Records for the exercise -
+ + + + +

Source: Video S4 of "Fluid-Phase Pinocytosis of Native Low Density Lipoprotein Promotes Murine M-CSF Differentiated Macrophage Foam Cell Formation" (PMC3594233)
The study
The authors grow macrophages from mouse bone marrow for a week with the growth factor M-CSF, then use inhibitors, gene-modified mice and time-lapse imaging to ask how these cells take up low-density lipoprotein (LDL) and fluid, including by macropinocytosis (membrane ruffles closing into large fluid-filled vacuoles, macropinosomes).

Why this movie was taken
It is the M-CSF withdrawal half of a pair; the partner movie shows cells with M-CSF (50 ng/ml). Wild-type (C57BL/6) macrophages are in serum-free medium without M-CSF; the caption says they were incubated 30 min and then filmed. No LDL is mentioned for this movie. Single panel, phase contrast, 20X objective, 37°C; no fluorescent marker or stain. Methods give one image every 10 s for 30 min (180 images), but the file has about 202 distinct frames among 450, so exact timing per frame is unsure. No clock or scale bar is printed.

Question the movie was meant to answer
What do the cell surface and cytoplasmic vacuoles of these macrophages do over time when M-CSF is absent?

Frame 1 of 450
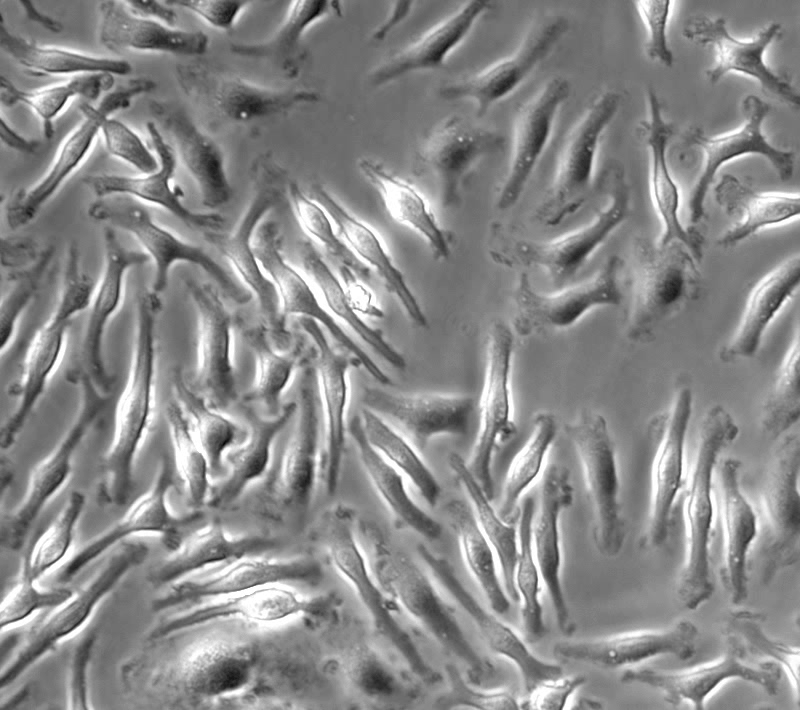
These are mouse bone-marrow macrophages, cells that continually sample their surroundings. M-CSF, the growth factor they were raised in, signals through its receptor tyrosine kinase CSF1R. In other work on macrophages, this activates PI3-kinase and Rac-family GTPases, which drive actin polymerisation under the membrane. The resulting ruffles can fold back, fuse and seal off gulps of medium as macropinosomes, which then move inward, shrink and merge with endosomes and lysosomes. Dissolved cargo such as LDL can enter with that fluid without needing a receptor. Here M-CSF has been removed, so the movie asks how much ruffling and vacuole formation persists without it.

After the stated 30 minutes of withdrawal, the cells remain attached and polarised. Most are long spindles, a few are branched, and a few, including a large one at the lower edge, are spread broadly. Dark, irregular fringes at many cell tips and along some margins are probably small ruffles or thin lamellae, so the cell edge does not look wholly quiet, although one frame cannot show whether it is moving. The cell bodies contain small granules but no obvious crowd of large, phase-lucent vacuoles, which suggests few big macropinosomes at this moment. Small ones could escape notice at 20X.

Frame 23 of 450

+ + + + +

To do - Images are not part of the copy. Everything else in the records must be reproduced exactly.

Written solution -
Source: Video S4 of "Fluid-Phase Pinocytosis of Native Low Density Lipoprotein Promotes Murine M-CSF Differentiated Macrophage Foam Cell Formation" (PMC3594233)
The study
The authors grow macrophages from mouse bone marrow for a week with the growth factor M-CSF, then use inhibitors, gene-modified mice and time-lapse imaging to ask how these cells take up low-density lipoprotein (LDL) and fluid, including by macropinocytosis (membrane ruffles closing into large fluid-filled vacuoles, macropinosomes).

Why this movie was taken
It is the M-CSF withdrawal half of a pair; the partner movie shows cells with M-CSF (50 ng/ml). Wild-type (C57BL/6) macrophages are in serum-free medium without M-CSF; the caption says they were incubated 30 min and then filmed. No LDL is mentioned for this movie. Single panel, phase contrast, 20X objective, 37°C; no fluorescent marker or stain. Methods give one image every 10 s for 30 min (180 images), but the file has about 202 distinct frames among 450, so exact timing per frame is unsure. No clock or scale bar is printed.

Question the movie was meant to answer
What do the cell surface and cytoplasmic vacuoles of these macrophages do over time when M-CSF is absent?

Frame 1 of 450
These are mouse bone-marrow macrophages, cells that continually sample their surroundings. M-CSF, the growth factor they were raised in, signals through its receptor tyrosine kinase CSF1R. In other work on macrophages, this activates PI3-kinase and Rac-family GTPases, which drive actin polymerisation under the membrane. The resulting ruffles can fold back, fuse and seal off gulps of medium as macropinosomes, which then move inward, shrink and merge with endosomes and lysosomes. Dissolved cargo such as LDL can enter with that fluid without needing a receptor. Here M-CSF has been removed, so the movie asks how much ruffling and vacuole formation persists without it.

After the stated 30 minutes of withdrawal, the cells remain attached and polarised. Most are long spindles, a few are branched, and a few, including a large one at the lower edge, are spread broadly. Dark, irregular fringes at many cell tips and along some margins are probably small ruffles or thin lamellae, so the cell edge does not look wholly quiet, although one frame cannot show whether it is moving. The cell bodies contain small granules but no obvious crowd of large, phase-lucent vacuoles, which suggests few big macropinosomes at this moment. Small ones could escape notice at 20X.

Frame 23 of 450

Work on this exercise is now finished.